大根のアミラーゼは、胃の内部にてデンプンなどの糖類の分解を手助けして、胃腸の機能を活発化させる効果があり、さらに辛み成分でもあるイソチオシアネートも胃液の分泌を促進させてくれる効果があります。

 

辛み成分であるイソチオシアネートは、大根を削ったりした際に作られる成分であり、イソチオシアネートと言う成分単体がある訳ではなく、大根に含まれるそれぞれ別な成分が大根の細胞内にあり、それらが擦り下ろされて細かくなった際に化学反応を起こして辛み成分が発生します。

イソチオシアネートには強力な殺菌成分があるとされており、辛いので痛いかもしれないけれども口内炎や歯肉炎などの口の中の炎症に効くとされています。

しかし、大根おろしなどで下ろして使う際にはイソチオシアネートは揮発性が高いため、早々に食べないと本来の効果を得られないのに注意です。

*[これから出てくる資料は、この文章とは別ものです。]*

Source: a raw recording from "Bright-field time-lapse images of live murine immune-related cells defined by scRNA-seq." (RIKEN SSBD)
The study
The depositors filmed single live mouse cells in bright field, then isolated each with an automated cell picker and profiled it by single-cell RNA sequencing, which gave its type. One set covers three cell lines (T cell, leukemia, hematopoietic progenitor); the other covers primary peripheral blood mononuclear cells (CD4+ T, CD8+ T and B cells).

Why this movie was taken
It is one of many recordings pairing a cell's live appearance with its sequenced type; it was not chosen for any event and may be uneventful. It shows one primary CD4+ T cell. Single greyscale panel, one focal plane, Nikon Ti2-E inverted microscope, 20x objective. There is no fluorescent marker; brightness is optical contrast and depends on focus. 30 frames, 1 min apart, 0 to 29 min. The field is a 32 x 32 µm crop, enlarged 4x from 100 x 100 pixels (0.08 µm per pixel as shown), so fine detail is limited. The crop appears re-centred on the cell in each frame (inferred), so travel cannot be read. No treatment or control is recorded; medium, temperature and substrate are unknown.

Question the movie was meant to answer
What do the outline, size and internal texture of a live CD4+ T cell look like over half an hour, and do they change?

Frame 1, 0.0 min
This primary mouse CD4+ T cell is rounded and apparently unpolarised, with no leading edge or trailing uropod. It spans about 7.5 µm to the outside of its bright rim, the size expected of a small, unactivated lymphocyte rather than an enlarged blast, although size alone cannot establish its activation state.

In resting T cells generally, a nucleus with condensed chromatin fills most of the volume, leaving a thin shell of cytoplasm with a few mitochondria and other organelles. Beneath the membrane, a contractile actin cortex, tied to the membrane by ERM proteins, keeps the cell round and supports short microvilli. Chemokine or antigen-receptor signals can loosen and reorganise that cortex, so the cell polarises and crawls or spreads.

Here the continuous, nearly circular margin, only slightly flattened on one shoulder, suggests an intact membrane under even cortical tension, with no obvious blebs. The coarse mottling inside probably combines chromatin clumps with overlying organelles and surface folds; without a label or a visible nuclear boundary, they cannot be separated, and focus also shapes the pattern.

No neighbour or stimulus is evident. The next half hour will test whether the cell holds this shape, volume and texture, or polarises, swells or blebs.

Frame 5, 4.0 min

ですが逆に、辛みが苦手な方は少し時間を置くことにより辛みがなくなるので、辛いのは苦手だけれども大根おろしをかけて食べたい場合には少し置くと食べやすくなるでしょう。

ちなみに加熱するとさらに辛みが飛びやすくなり甘みが出てきます。

 

寒い時期、どんな料理にも合う大根の良い季節です。ちょうどこの時期ですとおでんなどでも大根は大活躍します。筆者も今夜はおろしそばが食べたい気分になって来ましたので今日はこの辺りでお暇します。